(Input)

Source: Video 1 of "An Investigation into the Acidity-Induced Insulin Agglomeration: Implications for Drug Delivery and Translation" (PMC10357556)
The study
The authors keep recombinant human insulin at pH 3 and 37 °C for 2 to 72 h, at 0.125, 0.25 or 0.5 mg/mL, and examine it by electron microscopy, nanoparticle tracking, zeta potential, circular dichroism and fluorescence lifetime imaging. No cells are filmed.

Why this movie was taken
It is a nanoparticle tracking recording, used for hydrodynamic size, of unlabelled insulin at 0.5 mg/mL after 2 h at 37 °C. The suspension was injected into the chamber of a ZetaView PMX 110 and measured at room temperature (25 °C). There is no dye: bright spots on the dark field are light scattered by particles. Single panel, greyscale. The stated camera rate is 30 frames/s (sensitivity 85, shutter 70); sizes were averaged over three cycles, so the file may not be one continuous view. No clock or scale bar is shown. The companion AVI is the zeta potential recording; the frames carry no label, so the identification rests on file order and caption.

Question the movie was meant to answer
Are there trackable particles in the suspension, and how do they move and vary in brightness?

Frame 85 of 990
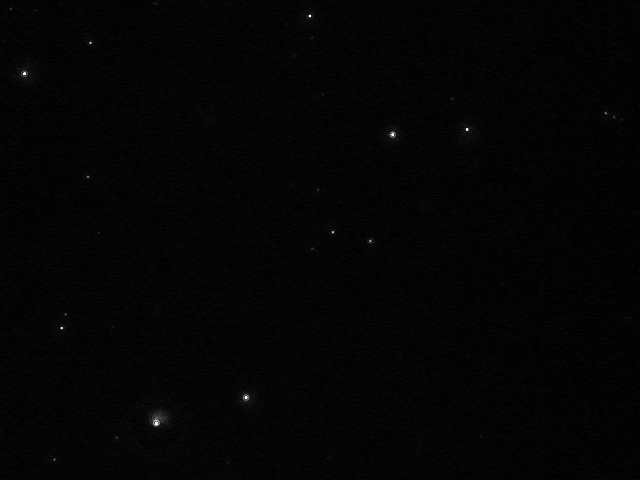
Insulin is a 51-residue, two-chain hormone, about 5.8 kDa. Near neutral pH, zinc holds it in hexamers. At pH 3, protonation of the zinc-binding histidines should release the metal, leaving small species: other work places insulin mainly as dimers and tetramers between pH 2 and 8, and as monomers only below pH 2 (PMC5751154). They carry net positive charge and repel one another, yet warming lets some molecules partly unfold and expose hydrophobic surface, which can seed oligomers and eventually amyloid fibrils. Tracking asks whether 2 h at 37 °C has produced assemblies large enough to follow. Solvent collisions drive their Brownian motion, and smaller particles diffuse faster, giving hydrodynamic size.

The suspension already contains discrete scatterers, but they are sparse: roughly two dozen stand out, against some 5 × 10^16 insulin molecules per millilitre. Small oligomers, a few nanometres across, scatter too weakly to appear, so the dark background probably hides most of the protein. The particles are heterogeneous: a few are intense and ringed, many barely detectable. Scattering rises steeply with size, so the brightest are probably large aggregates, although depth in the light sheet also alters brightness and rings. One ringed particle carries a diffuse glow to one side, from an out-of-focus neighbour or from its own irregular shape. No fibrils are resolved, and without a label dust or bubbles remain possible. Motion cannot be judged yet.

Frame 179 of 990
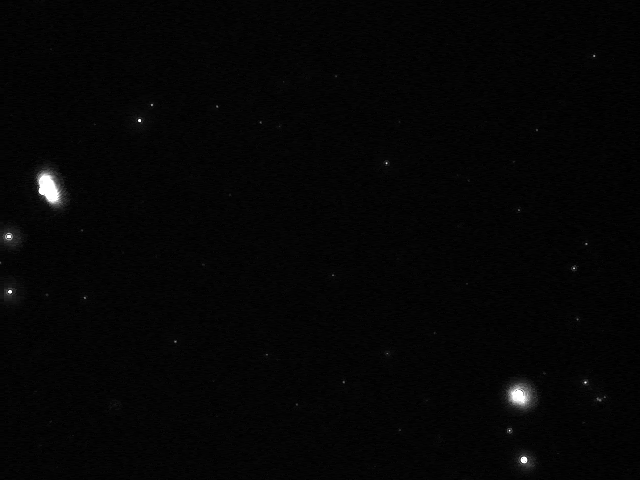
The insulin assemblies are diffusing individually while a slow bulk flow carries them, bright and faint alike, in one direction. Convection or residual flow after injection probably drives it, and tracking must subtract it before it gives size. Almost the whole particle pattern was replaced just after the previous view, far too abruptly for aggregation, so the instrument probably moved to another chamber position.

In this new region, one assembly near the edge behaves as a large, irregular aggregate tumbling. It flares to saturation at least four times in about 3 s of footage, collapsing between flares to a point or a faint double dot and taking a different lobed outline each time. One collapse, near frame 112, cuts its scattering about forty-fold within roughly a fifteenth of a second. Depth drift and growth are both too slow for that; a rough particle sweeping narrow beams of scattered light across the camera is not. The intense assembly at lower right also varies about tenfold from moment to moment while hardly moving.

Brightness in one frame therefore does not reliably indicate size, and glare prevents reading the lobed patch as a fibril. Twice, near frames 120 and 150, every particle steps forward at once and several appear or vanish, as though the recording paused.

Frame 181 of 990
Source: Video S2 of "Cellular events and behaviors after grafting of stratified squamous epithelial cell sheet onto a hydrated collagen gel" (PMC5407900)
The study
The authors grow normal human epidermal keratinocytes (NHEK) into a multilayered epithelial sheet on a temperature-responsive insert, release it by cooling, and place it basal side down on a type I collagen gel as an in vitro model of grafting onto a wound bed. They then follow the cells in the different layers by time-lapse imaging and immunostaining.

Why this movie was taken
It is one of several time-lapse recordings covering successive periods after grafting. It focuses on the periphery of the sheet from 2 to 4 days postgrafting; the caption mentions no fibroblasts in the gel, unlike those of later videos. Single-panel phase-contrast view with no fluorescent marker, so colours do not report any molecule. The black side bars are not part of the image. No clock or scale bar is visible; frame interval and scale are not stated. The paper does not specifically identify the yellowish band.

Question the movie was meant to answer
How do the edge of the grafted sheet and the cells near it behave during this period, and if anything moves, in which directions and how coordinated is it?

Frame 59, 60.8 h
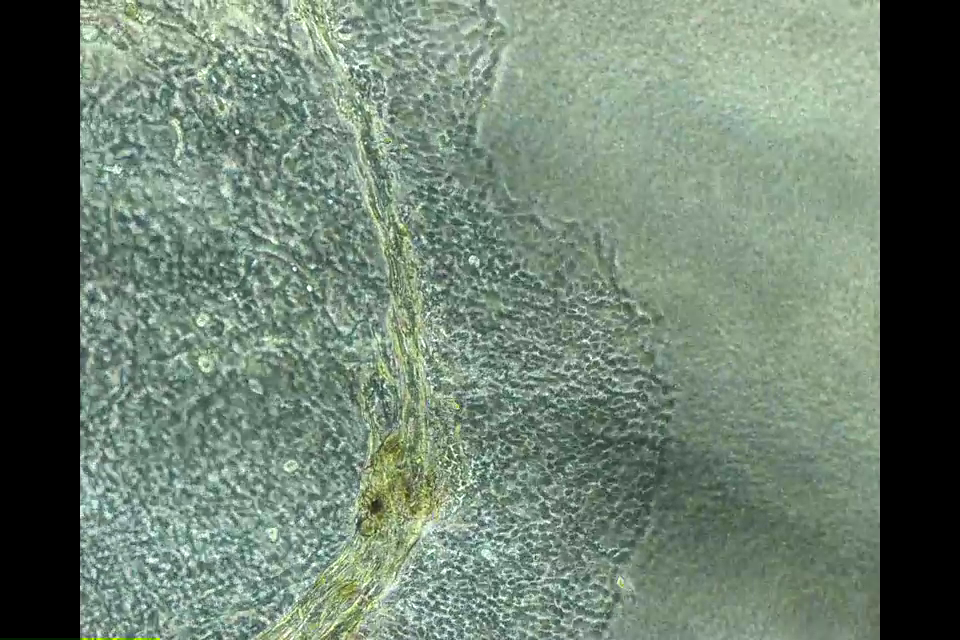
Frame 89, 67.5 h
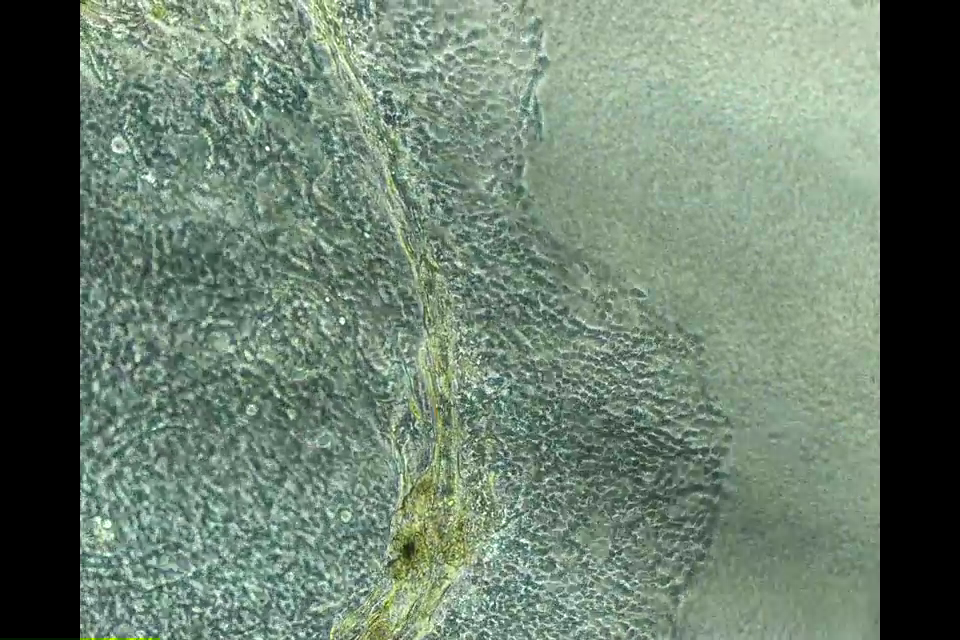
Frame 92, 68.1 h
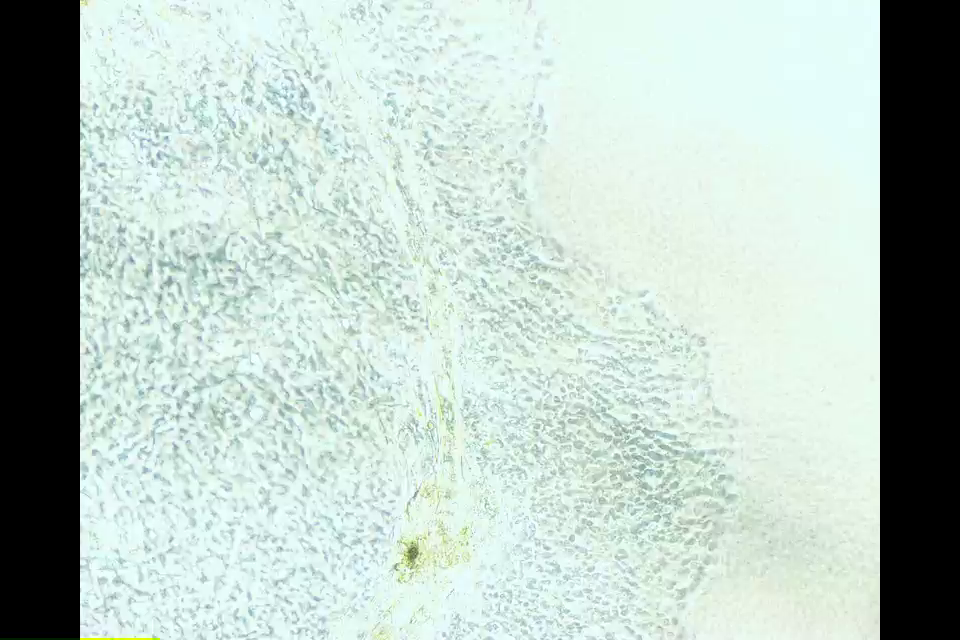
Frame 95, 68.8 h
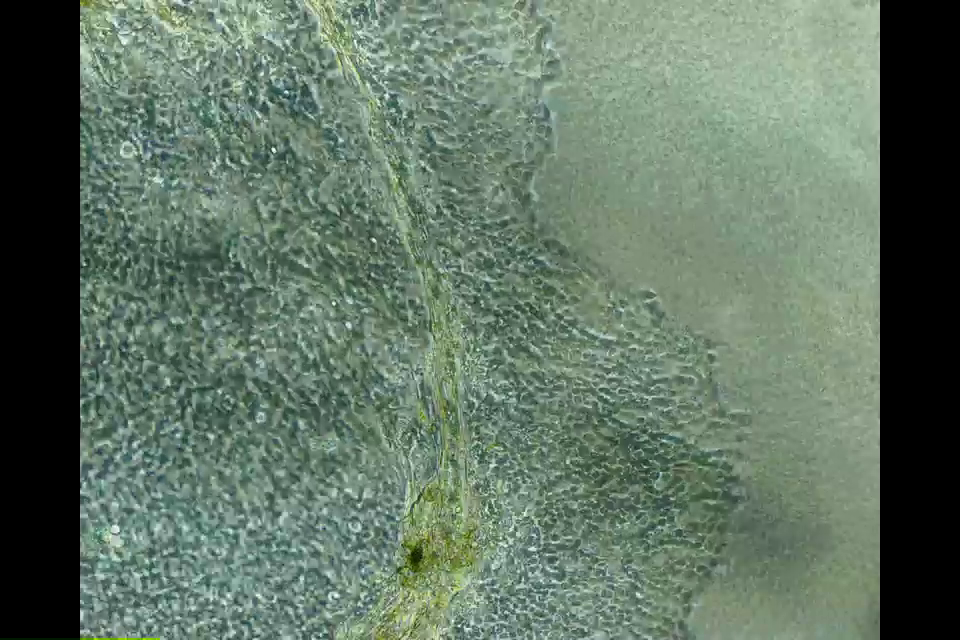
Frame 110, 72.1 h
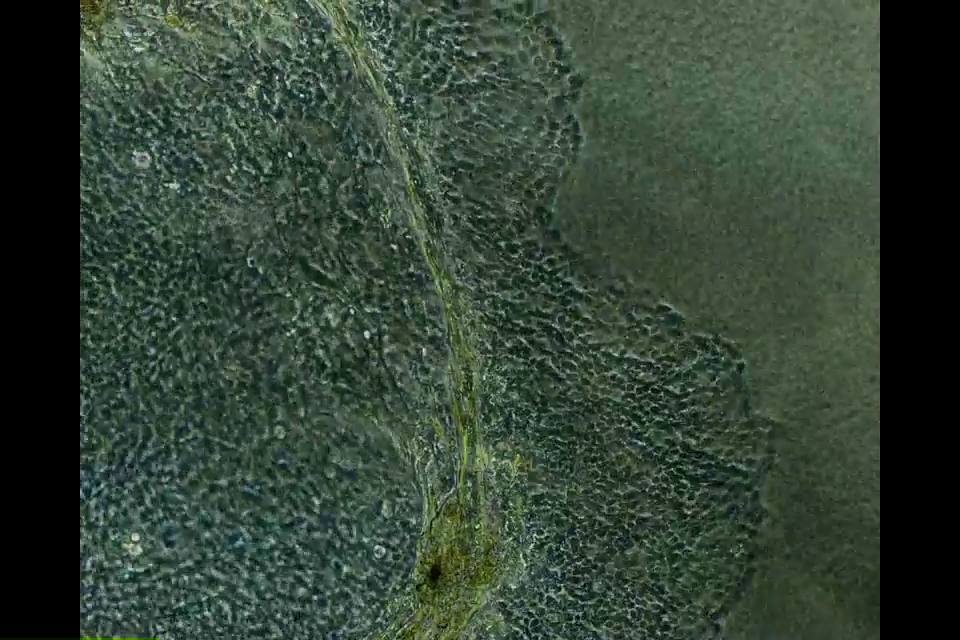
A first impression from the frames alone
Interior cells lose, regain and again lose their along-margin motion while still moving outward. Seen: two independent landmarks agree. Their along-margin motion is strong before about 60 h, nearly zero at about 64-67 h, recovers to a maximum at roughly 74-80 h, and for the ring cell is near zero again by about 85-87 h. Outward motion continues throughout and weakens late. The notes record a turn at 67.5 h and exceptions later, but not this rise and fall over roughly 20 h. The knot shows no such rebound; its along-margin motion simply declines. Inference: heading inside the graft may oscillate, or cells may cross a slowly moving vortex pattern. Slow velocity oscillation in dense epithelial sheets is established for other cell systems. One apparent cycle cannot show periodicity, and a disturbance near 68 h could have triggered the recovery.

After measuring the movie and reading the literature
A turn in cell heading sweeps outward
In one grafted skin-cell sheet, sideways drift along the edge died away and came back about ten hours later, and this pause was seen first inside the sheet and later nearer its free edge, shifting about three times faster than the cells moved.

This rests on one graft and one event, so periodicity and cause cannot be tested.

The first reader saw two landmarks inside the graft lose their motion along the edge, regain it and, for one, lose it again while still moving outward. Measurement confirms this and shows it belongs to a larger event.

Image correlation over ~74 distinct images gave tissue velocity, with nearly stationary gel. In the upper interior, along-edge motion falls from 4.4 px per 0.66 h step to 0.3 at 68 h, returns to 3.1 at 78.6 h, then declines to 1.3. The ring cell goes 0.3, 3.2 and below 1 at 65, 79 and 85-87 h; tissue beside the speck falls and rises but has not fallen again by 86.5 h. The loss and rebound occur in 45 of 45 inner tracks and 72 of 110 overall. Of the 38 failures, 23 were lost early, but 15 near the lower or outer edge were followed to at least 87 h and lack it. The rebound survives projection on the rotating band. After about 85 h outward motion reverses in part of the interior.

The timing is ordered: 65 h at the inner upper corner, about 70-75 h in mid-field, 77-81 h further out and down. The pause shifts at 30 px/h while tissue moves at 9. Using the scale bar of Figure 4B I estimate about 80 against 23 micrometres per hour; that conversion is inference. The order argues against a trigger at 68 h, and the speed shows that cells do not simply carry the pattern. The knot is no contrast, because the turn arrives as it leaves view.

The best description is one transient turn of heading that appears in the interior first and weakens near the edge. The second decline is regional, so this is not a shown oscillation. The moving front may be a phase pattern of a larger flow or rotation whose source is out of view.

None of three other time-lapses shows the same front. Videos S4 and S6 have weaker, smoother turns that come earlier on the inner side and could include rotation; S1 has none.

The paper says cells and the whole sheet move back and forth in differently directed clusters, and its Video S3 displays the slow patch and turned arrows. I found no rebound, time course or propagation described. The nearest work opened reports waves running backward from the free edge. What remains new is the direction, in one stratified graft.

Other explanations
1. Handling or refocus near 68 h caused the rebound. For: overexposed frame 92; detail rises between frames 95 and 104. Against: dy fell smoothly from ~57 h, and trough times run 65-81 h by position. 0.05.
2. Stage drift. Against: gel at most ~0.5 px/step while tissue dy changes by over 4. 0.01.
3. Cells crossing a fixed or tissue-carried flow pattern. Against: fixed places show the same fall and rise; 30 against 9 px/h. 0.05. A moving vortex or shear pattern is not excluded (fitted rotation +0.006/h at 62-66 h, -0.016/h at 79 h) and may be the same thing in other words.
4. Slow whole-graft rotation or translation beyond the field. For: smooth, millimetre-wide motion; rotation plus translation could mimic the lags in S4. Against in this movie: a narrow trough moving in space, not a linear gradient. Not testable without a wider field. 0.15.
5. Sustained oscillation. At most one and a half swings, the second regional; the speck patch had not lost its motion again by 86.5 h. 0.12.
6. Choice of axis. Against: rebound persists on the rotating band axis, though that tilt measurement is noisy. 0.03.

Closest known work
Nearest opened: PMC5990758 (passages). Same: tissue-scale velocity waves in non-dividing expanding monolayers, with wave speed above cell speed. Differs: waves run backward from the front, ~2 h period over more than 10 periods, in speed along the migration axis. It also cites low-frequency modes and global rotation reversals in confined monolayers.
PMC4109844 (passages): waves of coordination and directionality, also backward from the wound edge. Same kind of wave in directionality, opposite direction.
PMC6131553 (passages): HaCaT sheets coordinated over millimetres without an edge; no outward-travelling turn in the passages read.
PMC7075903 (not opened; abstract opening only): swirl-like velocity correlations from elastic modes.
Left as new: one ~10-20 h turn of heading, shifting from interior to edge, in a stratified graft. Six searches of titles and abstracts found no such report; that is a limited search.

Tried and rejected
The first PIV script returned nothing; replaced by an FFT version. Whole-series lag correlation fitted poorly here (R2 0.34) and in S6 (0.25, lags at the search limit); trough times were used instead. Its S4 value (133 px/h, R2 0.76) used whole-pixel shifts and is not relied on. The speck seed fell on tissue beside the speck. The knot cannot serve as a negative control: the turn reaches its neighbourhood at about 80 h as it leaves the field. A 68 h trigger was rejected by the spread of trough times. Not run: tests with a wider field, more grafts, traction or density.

(End Input)

» Problem to solve: For the string "collagen", show each line of the entries above where it occurs.

» Your response:
Source: Video S2 of "Cellular events and behaviors after grafting of stratified squamous epithelial cell sheet onto a hydrated collagen gel" (PMC5407900)
The authors grow normal human epidermal keratinocytes (NHEK) into a multilayered epithelial sheet on a temperature-responsive insert, release it by cooling, and place it basal side down on a type I collagen gel as an in vitro model of grafting onto a wound bed. They then follow the cells in the different layers by time-lapse imaging and immunostaining.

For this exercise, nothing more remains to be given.